Speaking this week, the ENPF General Manager-Operations calmed down fears suggesting that, the proposed Eswatini National Pension Bill 2025 could weaken existing pensions or force workers to “throw away their money.”
But instead, Nkabinde said the proposed conversion or reform is forward-looking and designed to add another layer of protection while strengthening retirement security for every economically active liSwati, including civil servants.
“This is about securing dignity, expanding coverage, and making sure every worker retires with more, not less,” he said.
The Eswatini National Pension Bill 2025, currently before Parliament, has ignited intense debate across the country with some claiming the conversion could undermine the Public Service Pension Fund (PSPF), create massive deficits or force civil servants to “throw away their money.”
Concerns were also raised questioning if the conversion “marks the end of lump-sum pay-outs”, restrictions on benefits or even the collapse of the occupational pension system.
But the Eswatini National Provident Fund General Manager Operations dismissed these concerns saying, they were misinformed.
“This is not about reducing benefits, it’s about strengthening retirement security. Civil servants will be better off, not worse off under the proposed National Pension Scheme. Two Layers of Retirement Security. The Bill proposes conversion of ENPF into a universal Eswatini National Pension Fund (NPF). Rather than replacing occupational pension schemes such as the PSPF, it adds a second layer of protection”, he said.
On another note, Nkabinde described the proposed conversion of the Provident Fund into a National Pension Fund as complementary and that, it must not be viewed as a competing entity to the Public Service Pension Fund. He said ccupational funds like the PSPF remain employer-based and continue to provide pensions based on salaries.
But the National Pension Fund covers all economically active emaSwati, including those in the informal sector, seasonal workers, and the self-employed.
As a result, Nkabinde said at retirement, a civil servant will draw two(2) pensions, one from the PSPF and another from the ENPF adding that, in the event of death, dependents will receive survivors’ benefits from both.
“This is about complementarity, not competition.The National Pension Fund strengthens what already exists by ensuring broader coverage and higher combined benefits,” he said.

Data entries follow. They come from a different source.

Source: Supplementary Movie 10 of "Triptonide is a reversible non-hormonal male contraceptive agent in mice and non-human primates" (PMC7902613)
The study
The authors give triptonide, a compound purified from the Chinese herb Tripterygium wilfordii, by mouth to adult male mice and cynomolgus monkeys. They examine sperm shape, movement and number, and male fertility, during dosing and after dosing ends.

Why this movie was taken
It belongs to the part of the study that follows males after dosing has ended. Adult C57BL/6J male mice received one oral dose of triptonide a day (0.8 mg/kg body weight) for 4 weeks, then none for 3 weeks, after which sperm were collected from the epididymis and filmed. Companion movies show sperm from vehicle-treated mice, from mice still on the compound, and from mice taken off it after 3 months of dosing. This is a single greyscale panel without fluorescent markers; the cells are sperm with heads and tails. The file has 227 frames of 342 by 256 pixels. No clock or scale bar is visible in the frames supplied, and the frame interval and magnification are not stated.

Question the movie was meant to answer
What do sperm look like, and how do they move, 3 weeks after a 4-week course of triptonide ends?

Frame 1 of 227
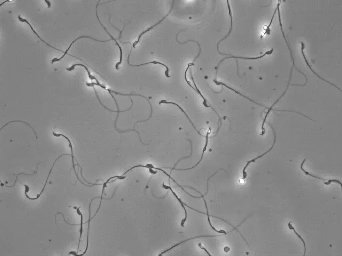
These are mature mouse sperm from the epididymis, each built to deliver a compact haploid genome. A hook-shaped head carries condensed chromatin and the acrosome. Behind it, the midpiece looks thicker and darker because mitochondria wrap the axoneme, and the long principal piece tapers away. Dynein motors slide the axonemal microtubules to bend the tail, using ATP from mitochondria and from glycolysis along the principal piece. Spermatids take this shape in the testis, and sperm gain the capacity to swim during epididymal transit.

Mouse spermiogenesis lasts about two weeks and epididymal transit one to two more, so many of these cells were probably spermatids when dosing stopped. The experiment therefore asks whether germ cells finishing development without triptonide become normally shaped, swimming sperm.

Many already show the normal plan, with hooked heads at the front of extended, gently curved flagella. Small swellings on several tails, some near the end of the midpiece, may be retained cytoplasmic droplets, which mouse epididymal sperm often carry. A few cells look folded or clumped, though overlapping neighbours could produce the same outline. Curved tails fit active beating, but a single frame cannot separate a beat from a fixed bend, so motility remains open.

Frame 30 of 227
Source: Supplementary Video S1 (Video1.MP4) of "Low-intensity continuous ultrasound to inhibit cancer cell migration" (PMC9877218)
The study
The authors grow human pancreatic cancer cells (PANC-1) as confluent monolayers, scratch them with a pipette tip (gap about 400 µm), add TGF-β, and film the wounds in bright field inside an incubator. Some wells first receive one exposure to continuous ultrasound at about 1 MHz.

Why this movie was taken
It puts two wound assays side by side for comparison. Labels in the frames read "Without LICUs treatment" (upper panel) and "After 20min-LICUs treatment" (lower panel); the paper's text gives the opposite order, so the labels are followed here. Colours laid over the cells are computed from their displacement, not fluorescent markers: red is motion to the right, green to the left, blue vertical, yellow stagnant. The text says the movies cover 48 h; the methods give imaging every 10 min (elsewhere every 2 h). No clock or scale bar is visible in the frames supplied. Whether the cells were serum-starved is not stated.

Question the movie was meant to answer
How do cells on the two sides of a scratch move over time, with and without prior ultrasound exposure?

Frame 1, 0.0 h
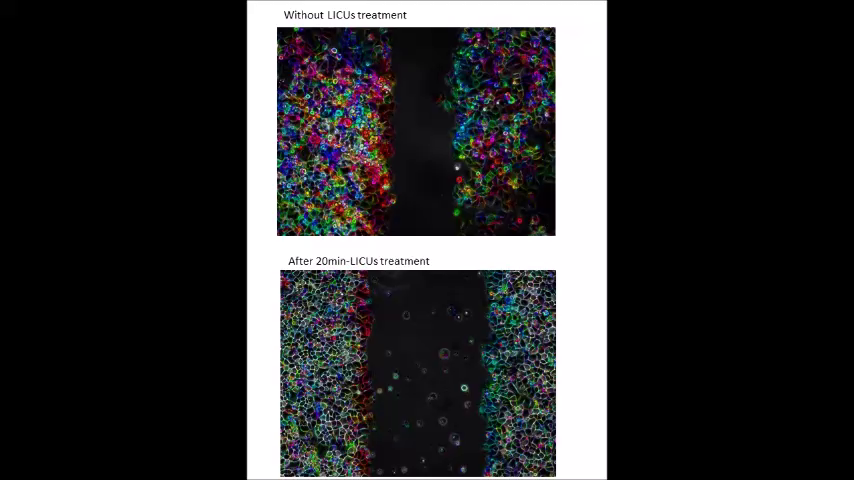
PANC-1 cells, a human pancreatic ductal carcinoma line, form the sheets on either side of each scratch. In wounded epithelial sheets generally, cells that lose neighbours on one side extend Rac-driven lamellipodia into the free space, and followers are drawn along through cell-cell junctions and relieved crowding. TGF-β, added here, is known to push PANC-1 toward a mesenchymal state with weaker junctions and more individual motility. The experiment asks whether one earlier ultrasound exposure, probably acting on the cytoskeleton, adhesions or mechanosensitive channels, alters this advance.

Both wounds are open, and the margin cells already respond: the displacement code marks the front rows on both sides as moving mainly into the gap, with a vertical component on the untreated right side. Behind the untreated margin, cells move in mixed directions, so deeper motion is poorly coordinated, and the right sheet has thin patches. The treated sheets are tightly packed cobblestones with little coded motion behind the margin, suggesting crowding or intact junctions restrain them. Rounded bodies in the treated gap are probably detached cells or scratch debris.

The wounds are not matched: the untreated gap is about half as wide as displayed, and density differs. Differences at this point therefore cannot be assigned to ultrasound.

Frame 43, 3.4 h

When addressing the fear of collapse of the PSPF, the General Manager Operations said, ENPF will collect a smaller amount of money from civil servants’ salaries and the larger amount will go to the PSPF.
“Contributions to ENPF are capped. For example; on a salary of E10, 000, only E400 goes to ENPF while the rest stays with the PSPF. On a salary of E15,000, E400 goes to ENPF and E2,600 stays with PSPF. The occupational fund still retains the bulk of contributions,” said the ENPF General Manager Operations.